Проболтали мы со Шведом в туалете, до конца урока. Как его одного там оставишь и заявишься в класс? Людмила Давыдовна даже сама выходила и смотрела, как меня Швед отмачивает в умывальнике. Посмотрела-посмотрела и отправила в медпункт, но мы туда не пошли. Нормально себя я чувствовал. А на сердечко надо бы обратить внимание. Да-а-а…
Однако прошлая память кое-что помнила и зашевелилась-таки, получив информацию из учебника. Вспомнились и графики тригонометрических функций, и что такое радианные меры.
— И ведь спросит же обязательно, — подумал я про Людмилу Давыдовну и улыбнувшись, продолжил вникать в основы тригонометрии.
— Всё остальное — побоку, — подумал я и вздохнул. — Как я мог это перестать учить? А ведь перестал и из-за Светланы, да. Любовь-морковь вскружила голову. Она и сейчас из головы не шла, всплывая передо мной словно голограмма, так, что я вынужден был прилагать усилия, чтобы сконцентрироваться на предмете математическом, а не виртуальном. О! Слово какое?! Виртуальный! Не ещё такого слова! А у меня есть. Мля-я-я… Тангенс и котангенс числового аргумента это — тригонометрические функции, которые определяются как отношения определённых величин, связанных с числовым аргументом.

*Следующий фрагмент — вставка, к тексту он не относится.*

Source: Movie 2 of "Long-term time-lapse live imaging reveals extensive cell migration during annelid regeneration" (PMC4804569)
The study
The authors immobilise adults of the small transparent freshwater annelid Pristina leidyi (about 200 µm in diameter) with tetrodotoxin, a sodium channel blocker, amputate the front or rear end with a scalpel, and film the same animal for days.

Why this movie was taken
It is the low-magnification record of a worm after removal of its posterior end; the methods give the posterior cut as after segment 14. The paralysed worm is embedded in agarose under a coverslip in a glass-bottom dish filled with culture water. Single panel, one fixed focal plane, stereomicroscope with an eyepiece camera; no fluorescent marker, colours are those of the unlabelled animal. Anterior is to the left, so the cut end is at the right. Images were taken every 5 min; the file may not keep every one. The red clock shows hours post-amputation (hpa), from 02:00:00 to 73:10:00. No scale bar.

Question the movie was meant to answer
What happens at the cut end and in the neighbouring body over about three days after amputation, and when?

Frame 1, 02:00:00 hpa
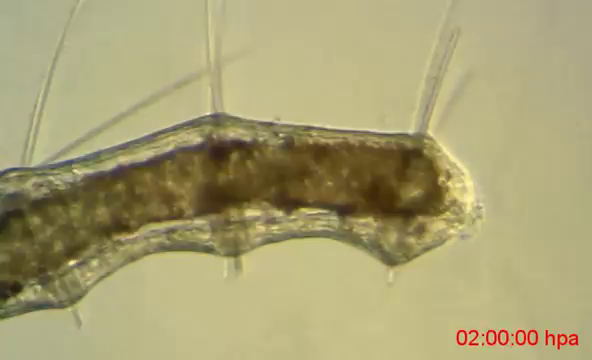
This is the rear stump of an adult *Pristina*, a segmented worm whose thin epidermis and muscle layers surround a fluid-filled body cavity and a straight gut. Each segment bears paired chaeta bundles, so the long dorsal hairs and short ventral chaetae mark out segments here. The brown core is the gut, its colour probably coming from its contents and the chloragogen cells that coat it. The paler strip beneath it should contain the ventral nerve cord, which cannot be resolved here. Intact worms keep adding segments from a growth zone just in front of the tail tip. The cut removed that zone and the anus, so the movie asks how the stump seals and whether it rebuilds a tail. Tetrodotoxin blocks the sodium channels behind nerve impulses, which should keep the body still while cells can still move and divide.

At 2 h the stump already looks largely drawn together: the body wall tapers behind the last chaetae, and a thin, pale, granular cap covers the blunt end of the gut. Muscle contraction probably narrowed the wound, as in other annelids, but that came before filming. Loose, grainy material at the tip is probably damaged cells, and one focal plane cannot prove a complete seal. No blastema, the mound of new tissue that would precede a tail, is visible yet.

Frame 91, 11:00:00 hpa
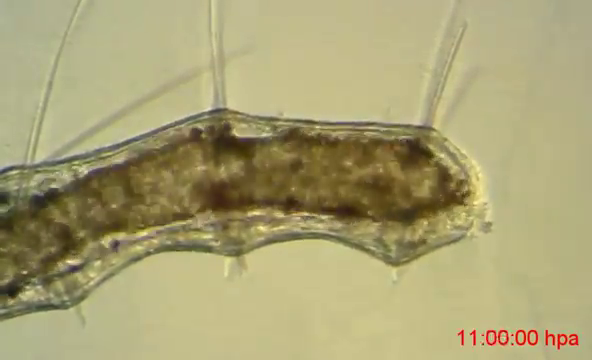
The stump is organising its wound cover rather than growing. Behind the last dorsal chaetae, the grainy edge becomes a smoother, layered wall that curves round towards the tip, as expected if epidermal cells are spreading over the cut and tightening their contacts. The tip does move outward between 2 and about 5 h, by less than a tenth of the body's width, and its dorsal slope fills out; then it stops. The last dorsal chaetae shift backward too, so much of this is probably the stump relaxing after the cut or settling in its mount, not new tissue. The ventral side of the tip remains ragged, with debris attached, so a complete seal is still unproven.

The gut is mobile inside this cover. Its blunt end becomes pointed and reaches towards the tip by about 5 h, then repeatedly pulls back and returns: it is clearly rounded near 7 h and again near 9.5 h, when it leaves a small dark clump behind it, and lies close to the tip at 11 h. Gut muscle probably drives this, since its contractions need not depend on tetrodotoxin-sensitive channels. In other annelids the gut joins the epidermis to form a new anus, but this back-and-forth does not show fusion.

Dark round bodies also appear and shift in the dorsal body cavity one segment forward, probably loose chloragogen cells or coelomocytes. There is still no blastema.

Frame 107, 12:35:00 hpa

Тангенс числа t — это отношение ординаты к абсциссе точки единичной окружности, соответствующей числу t. В другой равносильной формулировке тангенс числа t — это отношение синуса этого числа к косинусу.
Котангенс числа t — это отношение абсциссы к ординате точки единичной окружности, соответствующей числу t. Другая формулировка: котангенс числа t — это отношение косинуса числа t к синусу числа t.
Область значений тангенса и котангенса — вся числовая прямая, то есть эти функции могут принимать любые значения.